TASK TO CARRY OUT
Take the lines below from the one with "Why this movie was taken" through the one with "Frame 36, 9.0 s" and retype them exactly. Include nothing else, and no pictures.

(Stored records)
Content starts

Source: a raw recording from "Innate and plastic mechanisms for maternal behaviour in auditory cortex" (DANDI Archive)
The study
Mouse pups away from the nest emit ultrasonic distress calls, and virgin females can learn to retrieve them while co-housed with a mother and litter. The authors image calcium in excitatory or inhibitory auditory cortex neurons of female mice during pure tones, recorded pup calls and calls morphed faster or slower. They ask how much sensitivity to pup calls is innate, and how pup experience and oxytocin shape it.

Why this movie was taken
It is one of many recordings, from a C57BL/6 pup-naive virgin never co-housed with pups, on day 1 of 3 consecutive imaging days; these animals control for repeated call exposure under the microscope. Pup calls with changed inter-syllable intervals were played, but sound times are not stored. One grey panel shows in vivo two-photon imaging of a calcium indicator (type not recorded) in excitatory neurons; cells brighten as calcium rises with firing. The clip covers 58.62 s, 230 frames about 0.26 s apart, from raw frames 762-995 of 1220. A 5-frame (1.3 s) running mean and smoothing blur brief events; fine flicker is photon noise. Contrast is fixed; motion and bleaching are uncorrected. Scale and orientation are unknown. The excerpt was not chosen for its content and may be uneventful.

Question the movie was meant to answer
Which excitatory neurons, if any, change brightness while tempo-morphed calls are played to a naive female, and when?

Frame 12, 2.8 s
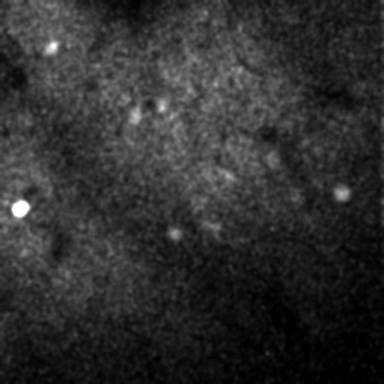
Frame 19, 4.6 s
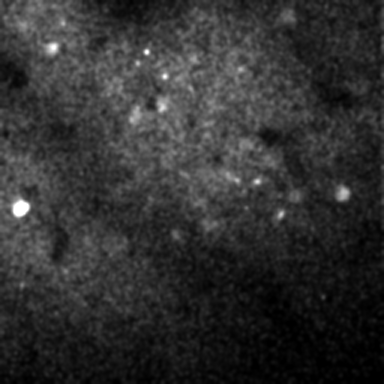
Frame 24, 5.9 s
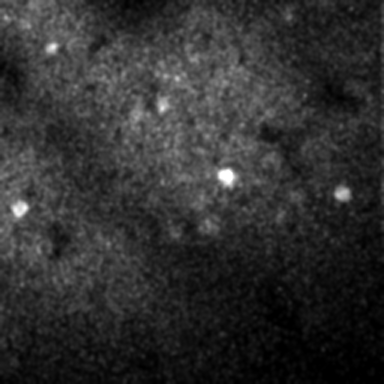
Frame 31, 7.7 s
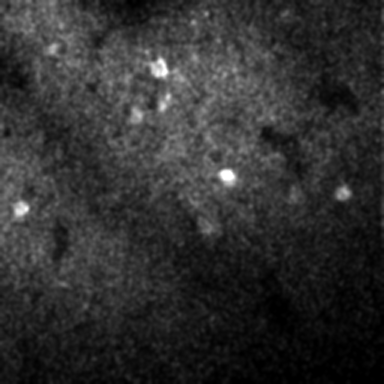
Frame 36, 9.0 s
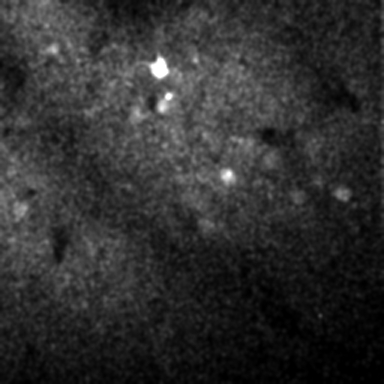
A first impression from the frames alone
Points at the margin and side process of the third neuron light up about 3 s before its soma bursts. Seen: at 4.6-4.9 s three tiny points surround a place where no soma is yet visible. When the third neuron fills in at 7.7-9.0 s, one of these positions lies at its soma margin and another appears to lie at the end of its thin side process. The margin point is bright again at 6.7 s, still before the soma. Inference: the neuron's dendrites, or boutons contacting it, gained calcium in at least two episodes before the cell fired. This could be subthreshold or locally regenerative dendritic input. Established: dendrites can have local calcium events without somatic spikes. The notes describe both sets of points but do not link them to one another or to the side process.

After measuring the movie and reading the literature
Tiny calcium points lit before one neuron's burst
In a mouse's hearing cortex, tiny bright points next to one neuron lit up about three seconds before one of its two bursts, but points elsewhere in the view flashed at the same time and such points did not generally come before bursts, so they are probably neighbouring nerve contacts caught in shared activity.

The points are real, but they preceded only 1 of the 2 bursts of this neuron, and as a general forewarning the idea fails: over six movies, 4 distinct points preceded a nearby soma event where chance predicts 4.03 (p=0.59). Prediction across the full raw file, sound timing and anatomy could not be tested.

Seen: in a pup-naive female's auditory cortex, three tiny points beside the third neuron rise by 1.1-1.9 dF/F at frames 18-19 and last about 2-4 raw frames. Drift is at most 0.2 px, and positive blobs outnumber negative ones 202 to 1. P3 lies at the soma margin and P2 near the tip of the side process; P1 lies outside the outline. The soma fires from about raw frame 31, some 3 s later. P3 returns at frames 24-28, still before the soma (corrected z 5.3); P1's return is marginal (2.7) and P2's absent.

The first episode is shared: five or six other points across the field light within 1-2 s. Whether a call triggered it is unknown.

Are the points part of this neuron? During the burst its two side processes stay lit, ranking 4 and 7 of 72 directions, but P1's direction ranks 64 and P1 sits at its surround. P1 is therefore unlikely to be on a shaft of this cell. P3 lit in another recording of the same field while the soma was silent. P2 remains ambiguous. Favouring the neuron's own input are P3's return, P2's position and a faint bridge to P1 at frame 30, though with P1 excluded that bridge ranks only 7-8 of 72. I give neighbouring boutons in a shared volley 55%, own spines or dendrites 25%, and chance proximity 18%.

Within this movie alone there are 3 preceding points against 0.87 expected (p=0.049), uncorrected and chosen after the fact. The five other movies give 1 against 3.17 expected.

The 5-frame mean blurs timing by about 0.5 s and cannot create a 3 s lead; the short excerpt and single plane can make a coincidence look like a link.

The nearest paper I opened, PMC6821494, reports rare spine and branch events without a proximal dendritic event, with known anatomy and faster imaging; PMC6664352 explains why such points are hard to assign. What is left here is a single well-measured sequence. The source paper was not readable, and the record mentions nothing similar. I withdraw the earlier P1 counterexample and the double-counted hits.

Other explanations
1. The neuron's own spines or dendrites with local calcium before it fired (about 25%), most plausible for P2 and P3. For: P2 at the process tip (direction rank 4 of 72, 99th percentile at its radius); P3 touches the soma and returns before the burst; faint P1-soma bridge at frame 30 (85-100 on line against 44-57 beside it). Against: with P1 itself excluded, the bridge direction ranks only 7-8 of 72 (the earlier rank 1 in a check included P1); P1 dark during the burst; P3 active without this soma. A spine without visible shaft cannot be excluded.
2. Chance neighbourhood within the volley (about 18%). For: pooled null result; case picked after the fact among 21 soma-scale events. Against: main movie alone has 3 distinct preceding points, 0.87 expected, p=0.049 uncorrected.
3. Noise, motion or processing artefact (under 2%). Against: 2-4 raw frames, shift at most 0.2 px, only 6 of 948 random lit sites exceed corrected z 4 in frames 24-29.

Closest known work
Nearest opened: PMC6821494 (passages). Same: spine or branch calcium events without a detected event in the proximal dendrite or trunk; soma imaged with dendrites. Differs: motor cortex during a task, known anatomy, 15 Hz; isolated events rare, and independent activity often outlasted a global event. Left as new: one sequence of unidentified points before one burst in auditory cortex, which is not a new mechanism.
PMC6664352 (opened in passages): review. Same: localized spine calcium as synaptic input, bouton calcium as presynaptic activity, ambiguity of a single compartment. Differs: no such sequence in the passages read.
Not opened, abstracts only: PMC5928246 (auditory cortex imaging to single spines), PMC9233502 (auditory cortex dendrites in learning), PMC6974354 (soma-tuft coupling in visual cortex).

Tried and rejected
Corrections to my first version: (a) I said P1 and P3 alone re-fired before the burst; before soma onset only P3 does so clearly. (b) I used a point 4-5 px from P1 in rec_15980685 as a P1 event; it is a different site (P1's exact site z 2.0 there, and that site is z 1.6 in the main volley), so it is withdrawn. (c) The 6 pre-burst hits counted the same points twice; distinct points number 4. (d) The rank-1 ray toward P1 included P1 itself.
Rejected: motion or shot noise as source; one axon carrying all points, since onsets are staggered by about 1-1.5 s and seed maps show isolated points; a rule that points precede bursts. Unresolved: beads over and beside the central cell (224,177) at frames 13-20 before its frame-21 burst could be its own early filling or the volley. The early soma rise is not secure: 5% of random discs rise by 50 or more units against 79 for the soma.
Processing: the excerpt hides whether points usually precede bursts in the remaining raw frames. The 5-frame mean spreads events by up to 0.5 s each way, too little to create the 3 s lead, but enough to blur P1's second rise into the burst onset. A single optical plane cannot separate overlying axons from the cell's own processes.

Content ends

SOLUTION FOR THIS PROBLEM
Why this movie was taken
It is one of many recordings, from a C57BL/6 pup-naive virgin never co-housed with pups, on day 1 of 3 consecutive imaging days; these animals control for repeated call exposure under the microscope. Pup calls with changed inter-syllable intervals were played, but sound times are not stored. One grey panel shows in vivo two-photon imaging of a calcium indicator (type not recorded) in excitatory neurons; cells brighten as calcium rises with firing. The clip covers 58.62 s, 230 frames about 0.26 s apart, from raw frames 762-995 of 1220. A 5-frame (1.3 s) running mean and smoothing blur brief events; fine flicker is photon noise. Contrast is fixed; motion and bleaching are uncorrected. Scale and orientation are unknown. The excerpt was not chosen for its content and may be uneventful.

Question the movie was meant to answer
Which excitatory neurons, if any, change brightness while tempo-morphed calls are played to a naive female, and when?

Frame 12, 2.8 s
Frame 19, 4.6 s
Frame 24, 5.9 s
Frame 31, 7.7 s
Frame 36, 9.0 s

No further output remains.